(MATERIAL SHOWN begins)
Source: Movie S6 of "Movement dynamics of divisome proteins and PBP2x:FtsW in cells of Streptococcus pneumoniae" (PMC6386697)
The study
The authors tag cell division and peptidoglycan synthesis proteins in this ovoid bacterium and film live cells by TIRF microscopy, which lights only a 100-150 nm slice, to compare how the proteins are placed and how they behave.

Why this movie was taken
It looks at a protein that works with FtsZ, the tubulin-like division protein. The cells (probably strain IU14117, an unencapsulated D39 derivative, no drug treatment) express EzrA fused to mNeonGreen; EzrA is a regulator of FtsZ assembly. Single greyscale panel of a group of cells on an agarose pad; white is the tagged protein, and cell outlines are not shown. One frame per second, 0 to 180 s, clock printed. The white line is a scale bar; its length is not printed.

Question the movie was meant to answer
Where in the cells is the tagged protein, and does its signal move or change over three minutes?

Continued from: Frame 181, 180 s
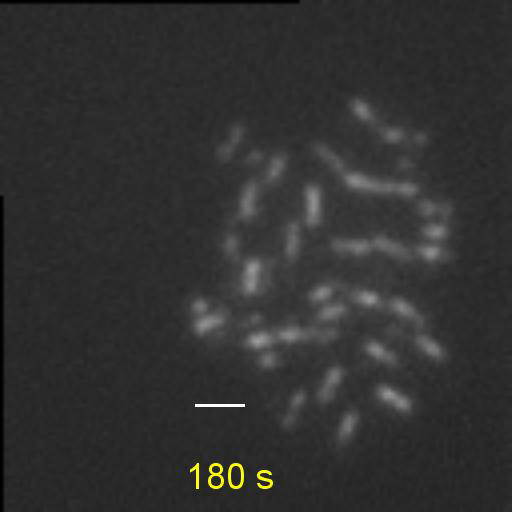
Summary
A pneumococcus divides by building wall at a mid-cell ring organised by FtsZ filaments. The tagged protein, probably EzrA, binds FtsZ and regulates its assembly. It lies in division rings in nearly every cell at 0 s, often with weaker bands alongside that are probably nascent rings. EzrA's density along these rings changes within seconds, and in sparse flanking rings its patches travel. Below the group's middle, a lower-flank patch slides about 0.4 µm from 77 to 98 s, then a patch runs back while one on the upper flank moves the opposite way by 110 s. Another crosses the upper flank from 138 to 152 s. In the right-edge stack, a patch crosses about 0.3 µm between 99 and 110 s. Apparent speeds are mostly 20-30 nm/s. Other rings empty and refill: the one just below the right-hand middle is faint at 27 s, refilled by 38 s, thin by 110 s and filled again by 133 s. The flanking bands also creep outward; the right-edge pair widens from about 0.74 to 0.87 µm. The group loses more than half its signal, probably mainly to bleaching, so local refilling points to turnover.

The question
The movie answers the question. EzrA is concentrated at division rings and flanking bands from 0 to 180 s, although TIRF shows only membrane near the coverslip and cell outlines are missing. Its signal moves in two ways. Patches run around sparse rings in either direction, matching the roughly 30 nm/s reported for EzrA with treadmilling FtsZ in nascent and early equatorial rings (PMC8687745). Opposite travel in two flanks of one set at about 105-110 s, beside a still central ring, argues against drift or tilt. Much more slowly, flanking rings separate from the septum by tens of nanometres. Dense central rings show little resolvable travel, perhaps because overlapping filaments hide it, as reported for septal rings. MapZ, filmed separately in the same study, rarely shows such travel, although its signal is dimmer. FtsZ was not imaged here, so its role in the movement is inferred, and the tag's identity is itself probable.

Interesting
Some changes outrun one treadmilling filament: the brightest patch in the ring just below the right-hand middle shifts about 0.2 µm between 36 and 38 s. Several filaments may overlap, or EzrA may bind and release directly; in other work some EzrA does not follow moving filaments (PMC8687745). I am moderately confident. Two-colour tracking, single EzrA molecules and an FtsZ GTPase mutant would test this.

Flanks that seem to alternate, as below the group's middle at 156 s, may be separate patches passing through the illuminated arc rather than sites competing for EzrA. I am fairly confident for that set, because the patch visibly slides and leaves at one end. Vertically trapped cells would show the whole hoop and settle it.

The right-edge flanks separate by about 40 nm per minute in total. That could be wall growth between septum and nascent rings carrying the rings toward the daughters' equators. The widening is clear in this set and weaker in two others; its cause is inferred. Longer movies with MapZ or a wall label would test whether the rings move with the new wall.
(MATERIAL SHOWN ends)
*DIRECTIONS*
Across the whole listing above, report each line that includes "proteins".

*RESPONSE TO THE TASK*
Source: Movie S6 of "Movement dynamics of divisome proteins and PBP2x:FtsW in cells of Streptococcus pneumoniae" (PMC6386697)
The authors tag cell division and peptidoglycan synthesis proteins in this ovoid bacterium and film live cells by TIRF microscopy, which lights only a 100-150 nm slice, to compare how the proteins are placed and how they behave.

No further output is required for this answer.